Now she’s had enough.
“I really want to get off the streets,” she says softly. “I know I have to stop this job and I’m trying a lot of stuff but I haven’t really come up with anything positive as yet. If I can get help from somewhere I can form an organisation to take care of these young girls having sex for money.”
That’s Passion’s dream. Her dedication and maternal instinct make it seem attainable. Already she works with Artistes in Support, a Guyanese NGO that uses street theatre to take messages on HIV, relationships and safety to sex workers. The drama happens right there on the corner while the ladies and gents of the night wait to turn a trick. She has a particular interest in helping young women with the will to exit the sex industry.
“There is hope for them. At the time I turned to commercial sex work if there was any other alternative I would have taken it.

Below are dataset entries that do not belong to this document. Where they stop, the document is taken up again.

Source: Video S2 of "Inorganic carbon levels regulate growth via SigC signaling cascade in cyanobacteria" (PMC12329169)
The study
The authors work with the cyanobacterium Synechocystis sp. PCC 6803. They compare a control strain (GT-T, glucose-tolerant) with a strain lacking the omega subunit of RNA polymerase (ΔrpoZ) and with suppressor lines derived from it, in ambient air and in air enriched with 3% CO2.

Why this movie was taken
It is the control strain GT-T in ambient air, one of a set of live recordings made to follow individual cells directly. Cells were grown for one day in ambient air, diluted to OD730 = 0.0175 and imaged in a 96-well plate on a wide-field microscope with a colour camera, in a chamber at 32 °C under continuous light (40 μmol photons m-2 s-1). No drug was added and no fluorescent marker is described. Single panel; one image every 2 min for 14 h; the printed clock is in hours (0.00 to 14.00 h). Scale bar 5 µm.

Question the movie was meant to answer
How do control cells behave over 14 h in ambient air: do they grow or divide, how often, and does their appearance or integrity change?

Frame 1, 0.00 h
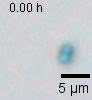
A single Synechocystis cell starts the recording intact and fully pigmented, and probably already partway through its growth toward division. It is about 3 µm wide and nearly 4 µm long including blur, slightly longer than a newborn, near-spherical cell of this species would be. Two paler zones with a darker region between them could be an early septum, but at this resolution they could equally be the cell's lens effect, so I would not call division yet.

No dye is needed, because the cell's own chlorophyll and phycobilisomes, the antennae on its thylakoid membranes, absorb the light. Its strong, even absorption argues against bleaching or lysis.

In this species, photosynthesis supplies ATP and reductant, while bicarbonate transporters and CO2-uptake complexes concentrate inorganic carbon so that Rubisco in the carboxysomes can fix it. Ambient air makes that pump essential. Fixed carbon pays for envelope and protein synthesis; once the cell is large enough, an FtsZ ring directs septation across its middle, and successive divisions often alternate planes.

GT-T has the complete RNA polymerase, including omega, so it sets the baseline for ΔrpoZ. With steady light and warmth, the test is whether this cell enlarges, divides and keeps its pigment over 14 h. A single frame cannot show growth.

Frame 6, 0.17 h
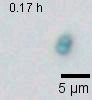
The cell holds its size, shape and pigment over these ten minutes, as expected when growth is slow compared with the interval. Synechocystis typically needs many hours to double, so carbon fixation over this time would add only a percent or so to cell volume, too little to resolve here.

The two paler zones and the darker region between them stay aligned along the cell's long axis as it moves. That makes a chance noise pattern less likely and fits two forming daughter halves, but without a deepening waist, septation remains unproven.

The cell shifts about 1.5 µm in a nearly constant direction, slowing toward the end. Crawling is unlikely: GT-T belongs to the nonmotile, glucose-tolerant lineage and carries thin pili but lacks the thick type IV pili of motile strains (PMC10068330). A smooth, decelerating glide fits passive settling, fluid flow or stage drift.

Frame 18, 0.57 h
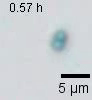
The cell is most likely still in the slow stage before separation, with its contents arranged as two halves and no measurable gain in size over these 24 minutes. The two paler zones, with the darker band between them, persist through changes in position and are now somewhat easier to tell apart. That favours a real two-lobed organisation, probably a septum growing inward with thylakoids lying along it. The outline shows no clear, progressive waist, though, and a slight focus change could sharpen the pattern just as well, so I would not claim that septation advanced.

The cell keeps its strong absorption, so there is no sign of lost antennae or a breached envelope.

Its movement is no longer a steady glide: it advances just under 1 µm, hesitates and slips back slightly, then shifts again near the end. This weakens simple decelerating drift as the whole explanation. Stage jitter or loose attachment jostled by the fluid fits better than pilus pulling in this nonmotile strain; in the companion recording of GT-T in 3% CO2, two separate pairs make such small shifts together.

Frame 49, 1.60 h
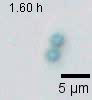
The cell now appears as two daughters, round, similar in size and still touching, so the two-lobed organisation was a real division. From 0.57 to 1.17 h the pale centres stay about 1.5 µm apart in one body, which lengthens only slightly toward the end. Between 1.20 and 1.23 h the body lengthens by about 1 µm and the centres jump to about 2.3 µm apart, with a deep waist between them; they then ease out to about 2.6 µm by 1.60 h.

A jump within two minutes is far too fast for growth, and the total pigment absorption changes by only a few percent, so existing material was rearranged. Wall hydrolases probably split an already formed septum, letting the flattened halves round up; the body narrows slightly as it lengthens, as rounding predicts. In the companion recording of GT-T in 3% CO2, a pair lying flat springs apart by about 0.9 µm in one two-minute step, and daughters of this species are known to move apart soon after cytokinesis (PMC5310064). The alternative is that a tilted pair tipped flat onto the well floor. That would readily explain why the dark middle fades and both cells look paler, as overlapping pigment no longer adds up along the light path, so tipping may have contributed.

Both daughters remain pigmented and intact. Whether their cytoplasms are sealed apart cannot be seen.

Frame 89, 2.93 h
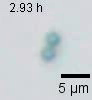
The daughters stay together as a pair and grow slowly, with no further division over these 80 minutes. Their summed pigment absorption rises by about 8% and their outline area by about 5%. That is what a doubling time near 11-12 h predicts, and cultures of the control strain at this light and temperature double in about 11.4 h (PMC4227741). Each diameter gains only 2-3%, which is why the cells look unchanged by eye. Ambient air therefore seems to supply enough carbon for growth to proceed straight after birth.

Their centres remain about 2.6 µm apart and the waist does not visibly deepen, so the abrupt change before 1.27 h was a single event and not the start of steady separation. Remaining wall, outer membrane or sticky surface polymers could hold them together.

The pair wanders back and forth by less than 1 µm, yet its axis hardly turns. A free doublet this small would be randomly reoriented by Brownian motion within minutes, so the cells are probably held to the well floor, perhaps by surface polysaccharide or the thin pili this nonmotile strain keeps. The small shifts then fit stage jitter or a slight slip better than active crawling.

Both daughters keep their pigment and round outline; the tint differences flicker between them, so they do not report pigment change.

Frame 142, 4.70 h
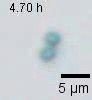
The daughters are enlarging slowly while staying joined. Their summed pigment absorption rises by about 10-14% and their outline area by about 9% over these 1.8 hours, which continues growth at a doubling time near half a day. The spacing of their centres follows only faintly, from about 2.6 to about 2.65 µm; in touching round cells it tracks mean diameter, so mass shows the gain earlier than length does. A focus change could widen the outline but would not readily add absorption.

Neither daughter shows a new waist. The lower one looks slightly oval at 4.70 h, across rather than along the pair's axis. That could be early elongation toward division in a new plane, as is common in this species, but a single blurred frame cannot establish it.

The pair's orientation hardly changes, supporting attachment to the well floor. Sustained pigment and smooth outlines give no sign of bleaching or lysis in ambient air.

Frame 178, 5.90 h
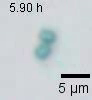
The two daughters remain joined and intact and keep growing, with no new division. Their summed pigment absorption rises by a further 8-11% and their outline area by about 6% in these 1.2 hours, so the growth rate is being held. The spacing of their centres scatters between about 2.6 and 2.8 µm and is too coarse to show a gain this small by itself.

The lower daughter's oval outline at 4.70 h does not persist: the cell looks round in most of the following hour, which weakens the idea that it was elongating for division at that time. The upper daughter now looks broader across the pair's axis, having gained 0.2-0.3 µm in that direction while its other dimension stays the same. That is probably early elongation toward a new division plane, because growth without a change of shape would widen it both ways, but it has no waist or paired pale zones.

The pair shifts by about 1 µm overall with its axis almost fixed, consistent with a shared attachment or stage drift. Both cells still absorb strongly, so pigment loss or lysis is not evident.

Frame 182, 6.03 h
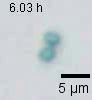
The daughters remain a joined, intact pair and grow too little in eight minutes to measure, under 1% at the rate of the preceding hours. The junction between them looks narrower, but this appears within a single two-minute step, just as video compression changes tint and texture across the whole image, and their centres stay about 2.6-2.7 µm apart. I would therefore not read it as wall hydrolases splitting the last shared envelope; a real release should also push the centres apart, as it did before 1.27 h.

The upper daughter still looks broader across the pair's axis. That keeps early growth toward a perpendicular division possible, but it has no furrow of its own.

The pair moves nearly 1 µm, fairly steadily and in one direction, with its axis almost unchanged. In this nonmotile strain, shared stage drift or slow sliding as a unit is the likely cause. Both cells keep their pigment and smooth outlines, with no sign of lysis.

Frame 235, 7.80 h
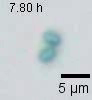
Both daughters are now probably elongating toward their own next division. The lower cell, nearly round at 6.03 h, looks oval from about 6.6 h on, and the upper cell's broader shape also persists and is clearest at 7.80 h. The lower gains about 0.4 µm along its long axis and the upper somewhat less, while both keep nearly the same width. The upper cell's long axis lies almost perpendicular to the pair's axis, as the rule for this species predicts, since each new division plane is laid at right angles to the last (PMC5310064). The lower cell's axis is only about 25° from the pair's axis, so it may have rolled or turned since birth. A focus change or compression smear would be less likely to stretch the cells in two different directions for an hour.

Growth itself has not changed pace: summed absorption rises by 7-12% in these 1.8 hours. What changes is where it goes, with the new envelope now added mainly along one axis in each cell. Sisters born together would be expected to reach this stage at similar times. Neither cell shows a furrow yet.

The junction does not keep narrowing and the centres stay about 2.8 µm apart, so the sisters are not separating. Both cells remain pigmented and intact.

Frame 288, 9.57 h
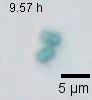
Both daughters continue to elongate in their own directions, which strengthens the reading that each is heading for its own division. The upper cell gains most, from roughly 3.2 to 3.6 µm across including blur, mainly by extending its free end. The lower cell's outer end also reaches slightly farther, though its gain is close to the blur. The change builds gradually, unlike the abrupt rearrangement before 1.27 h, so envelope growth fits better than tipping.

The upper cell now looks unevenly two-lobed, with a denser half near the junction and a fainter free end, most clearly at 9.57 h. This may be an early septum forming across the new long axis, with daughter halves lying on either side. The fainter half could instead be tilting out of focus, and no clear furrow is resolved. The lower cell's paired pale zones are less consistent.

The sisters remain attached, with centres still about 3 µm apart. Neither shows lasting pigment loss or lysis, so they appear to be sustaining growth in ambient air.

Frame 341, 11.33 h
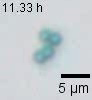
Both sisters are now dividing, turning the pair into a joined cluster of four lobes. The upper cell leads: its two halves are distinct by about 10.2 h, while the lower cell's become consistently separable from about 10.5 h. By 11.33 h the pale centres are about 1.8 µm apart in the upper cell and about 1.6 µm in the lower, with shallow notches between them. Because the notches emerge gradually and persist in both cells, FtsZ-guided septation with inward envelope growth fits better than tipping or a focus change. Whether either septum has closed cannot be seen.

The upper cell's faint free half now absorbs more nearly as strongly as its partner, so its earlier faintness was probably tilt or defocus, not pigment loss.

The upper cell divides almost at right angles to the sisters' shared axis, and the lower cell more obliquely, so the two divisions differ in direction. The upper cell has lengthened by about 0.4-0.5 µm and the lower by about 0.2 µm. Summed absorption is now about twice what the two sisters had when they became distinct some 10 h earlier. If pigment follows biomass, mass doubles in roughly 10-12 h in ambient air, with pigment and integrity maintained.

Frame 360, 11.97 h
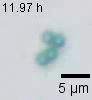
Both cells are continuing septation, with the upper one still ahead. Its two pale centres move from about 1.8 to 1.9-2.0 µm apart, and the notch between its halves stays clear from 11.67 h on, as expected if FtsZ-guided envelope synthesis is still drawing the waist inward. The lower cell's centres, mostly 1.5-1.6 µm apart, widen to about 1.7-1.8 µm in the last few frames, which is a small gain close to scatter. Septum closure remains below resolution. Summed absorption rises by another 3-4%, so growth continues while the septa form.

The original sisters settled about 2.6 µm apart, a spacing neither dividing cell has reached. That spacing followed an abrupt release of the pair, however, and such separation is commoner in isolated doublets than in clusters of four or more (PMC5310064). It is therefore a poor clock for septation, and the doubling of mass is the better guide to the length of the cycle.

The upper cell's free half again looks fainter than its partner. Because this comes and goes without shrinkage, tilt or defocus fits better than antenna loss. All four lobes remain pigmented, intact and joined, and they shift together with little turning.

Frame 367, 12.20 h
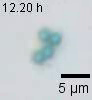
Septation is probably continuing in both cells, but too slowly to show a measurable advance over these 14 minutes. The upper cell's pale centres stay about 1.9-2.0 µm apart, and the lower cell's hold the 1.7-1.8 µm reached just before. This near-standstill is expected when each septum is built by gradual inward synthesis of peptidoglycan and outer membrane over a cycle lasting many hours.

The band between the upper cell's halves looks darker from 12.00 h, but it appears in a single step as compression refreshes the image texture. It therefore does not show septum closure or thylakoid rearrangement.

The four lobes hold their arrangement while the cluster jitters and ends less than 1 µm away, mostly through a late shift. A shared slip or stage drift fits better than cells pulling independently. The upper free half remains fainter without shrinking, and all lobes stay pigmented, with no sign of lysis.

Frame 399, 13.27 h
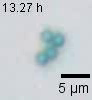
The lower cell is probably narrowing its lead-lag with the upper one, as septation continues slowly in both. Its pale centres, about 1.7-1.8 µm apart at the start, lie mostly around 1.8-2.0 µm apart from 12.57 h on. By 13.27 h its halves look rounder, with a clearer notch between them. The gain is close to frame-to-frame scatter, but gradual inward envelope synthesis with rounding of the new poles would produce it. The upper cell stays near 2.0-2.1 µm, so it shows little further advance, and neither pair reaches the 2.6 µm of the original sisters at 1.27 h. Septum closure remains unresolved.

The four lobes keep their arrangement while the cluster wanders, ending about half a µm away. Daughters evidently remain held together through a second division, probably by residual envelope or surface polysaccharide.

The upper free half is again the faintest, but its absorption fluctuates without progressive loss, so tilt or defocus still fits better than antenna breakdown. No lobe shows lysis after 13 h in ambient air.

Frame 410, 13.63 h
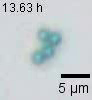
The lower cell is probably catching up with its sister as septation continues slowly in both. Its pale centres lie about 1.75-1.85 µm apart early on and mostly 1.9-2.0 µm apart from 13.47 h, while the upper cell's stay near 2.0-2.1 µm. The gain is barely above scatter, but it continues the trend noted at 13.27 h and is what slow inward envelope growth, with rounding of the new poles, would produce. Neither pair reaches the 2.6 µm of the original sisters, and septum closure remains unresolved.

The sharper lobes and darker bands at 13.63 h appear in one compression refresh, so they are not evidence of completed septa or rearranged thylakoids.

The two lobes facing each other across the older junction stay about 2.5 µm apart, so the sisters are not separating while they divide. The cluster moves roughly 0.6 µm with little turning, again fitting a shared slip or stage drift. All four lobes remain pigmented, without signs of lysis, and the upper free half remains merely the faintest.

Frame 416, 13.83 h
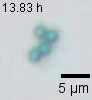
Septation has not measurably advanced over these 12 minutes, as expected for envelope synthesis spread over hours. The pale centres in both cells now lie about 2.0-2.1 µm apart, so the lower cell has essentially drawn level with its sister. The sharp lobes and dark bands at 13.63 h soften within a few minutes, with no change in spacing, which confirms that they were a compression effect.

Neither dividing cell has sprung apart to the 2.6 µm at which the original sisters settled. That does not date the septa, because cells in a cluster of four often stay together after division. Summed absorption is now 2.1-2.4 times that of the two sisters at about 1.5 h, so each lobe carries on average at least as much pigment as a sister did when it first became distinct. By mass, this generation is essentially complete.

The older junction stays near 2.5 µm and the cluster slides about 0.7 µm almost without turning, so the lobes remain bound together. All four stay pigmented and intact; the upper free half is still the faintest, without shrinking.

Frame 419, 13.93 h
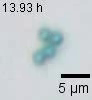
The four joined lobes hold their stage of division over these six minutes, too short a time for slow envelope synthesis to deepen a septum measurably. The upper cell's pale centres go from about 2.0 to 2.1 µm apart while the lower cell's go from about 2.1 to 2.0 µm. Opposite changes this small are scatter, so the sisters remain level and neither septum can be called closed.

The cluster slides about 0.8-0.9 µm in one direction with little turning, and the older junction stays near 2.5-2.6 µm. Residual envelope or surface polysaccharide probably still binds the lobes, and stage drift or a shared slip explains the motion in this nonmotile strain.

Near the end of 14 h, this control lineage has gone from one two-lobed body, at or close to the end of a division, to four pigmented lobes, and its summed absorption has grown a little more than twofold. That is slightly more than one doubling of mass in ambient air, without lasting antenna loss or lysis. The upper free half remains merely the faintest.

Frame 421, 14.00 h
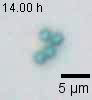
The four joined lobes end the recording at the same stage of division, as expected when septal envelope grows over hours and only four minutes have passed. The pale centres remain about 2.0-2.1 µm apart in both cells. The older junction looks narrower and the lobes differ more in tint, but only in the last frame, where a compression refresh disturbs the image, so neither daughter separation nor pigment change follows. The cluster barely moves.

Over 14 h in ambient air, this lineage went from one two-lobed body to two sisters and then to four pigmented lobes. I should qualify the count of divisions: the first ended in visible daughters at about 1.2 h, while in the second neither septum is shown to be closed. Mass is clearer than septa, because summed absorption more than doubled after the sisters became distinct, a doubling time of roughly 10-12 h if pigment follows biomass. Carbon acquisition evidently sustained growth without visible lysis or lasting antenna loss. This is a single lineage, however, and by itself cannot give the strain's division rate or show whether carbon supply limited it.

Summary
Synechocystis uses light to make ATP and reductant, and from other work is known to concentrate inorganic carbon around Rubisco in carboxysomes. The fixed carbon pays for new envelope, and FtsZ guides septation. Only the cells' own pigment gives contrast here, so carbon uptake and FtsZ are inferred, not seen.

The single body at 0.00 h was two-lobed and probably at the end of a division. Between 1.20 and 1.23 h it lengthened by about 1 µm into two round sisters with almost no change in total absorption. Its septum probably split abruptly; a tilted pair tipping flat is the alternative and may have contributed. The sisters stayed joined and grew steadily from then on. Their summed absorption rose by 30-40% between about 1.5 and 6 h, although each diameter changed too little to notice by eye. From about 5-6.6 h growth became visible as elongation of each cell along its own axis. One sister became two-lobed by about 10.2 h and the other by about 10.5 h. Their notches and spacing advanced slowly, and the lagging sister had drawn level by 13.83 h. At 14.00 h four pigmented lobes remained joined.

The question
Control cells in ambient air do grow and divide. One division yields visible sisters at about 1.2 h, and both sisters are far into the next by 14.00 h, though septum closure is never resolved. Growth is nearly exponential: absorption more than doubles after 1.5 h, giving a doubling time of roughly 10-12 h if pigment follows biomass. Cultures of the control strain at this light and temperature double in about 11.4 h (PMC4227741). The new lobes, 2.0-2.1 µm apart, have not sprung to the sisters' 2.6 µm, but cells in clusters often stay together, so this does not lengthen the estimate. Appearance changes through shape, with no lasting pigment loss or lysis; tint fluctuations are unreliable because of compression. One lineage cannot give the strain's rate. In the companion recording, GT-T in 3% CO2 grows about twice as fast, which suggests that carbon supply limits growth in air, though that too is only one small group of cells.

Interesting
1. One sister divides almost perpendicular to the pair's axis, the other at only about 25-35° to it (7.80-14.00 h). In this species daughter planes were perpendicular to the mother's in 140 of 140 cells (PMC5310064), so the oblique sister may have rolled after birth. I am fairly confident of the axes in projection, but not of the cause. Three-dimensional imaging of tagged FtsZ and DNA, with Min mutants, would test it.

2. The sisters separate by about 1 µm within two minutes, yet then stay joined through the next septation. A pair in the 3% CO2 recording makes a similar jump while lying flat, which suggests sudden failure of a closed septum under wall tension; a stacked pair in the ΔrpoZ recording in air instead tips over, so tipping is also possible. Residual envelope or surface polysaccharide may hold the cells afterwards. GT-T is nonmotile and lacks thick type IV pili (PMC10068330), so active pulling is unlikely. Side-view imaging with a membrane dye, and mutants in wall hydrolases or polysaccharide, could separate the options.

3. One sister becomes two-lobed first, and the other catches up. Sister generation times are strongly correlated in this species (PMC5310064), so a small lag that closes is plausible; unequal inheritance at birth could cause it. Confidence is low, because the difference is close to blur and one half may be tilted. Tracking many sister pairs with membrane dye and tagged FtsZ would show whether the lag is real and linked to birth size.

Usually I talk with the girls. I ask ‘why are you doing this work? You so pretty.’ I talk about the risks. Most of them would open up to me at the end of the conversation and say ‘I don’t really want to do this’.”
That’s the kind of exchange she had four years ago with two teens. One explained that her parents separated and her mother could no longer afford to educate her. She was selling sex to stay in school.
“She brought back my whole childhood memory,” Passion says. Against the wishes and opinions of relatives and neighbours, Passion brought the two girls into her home. One is now enrolled in a private secondary school. The other earned seven CXC passes last year and wants to be a teacher.
“I did that with the love in my heart,” Passion says. “I keep telling her I don’t want her to repay me. My peers would say ‘why you taking other people’s burden when you’ve got your own children. But I know why I am doing it.”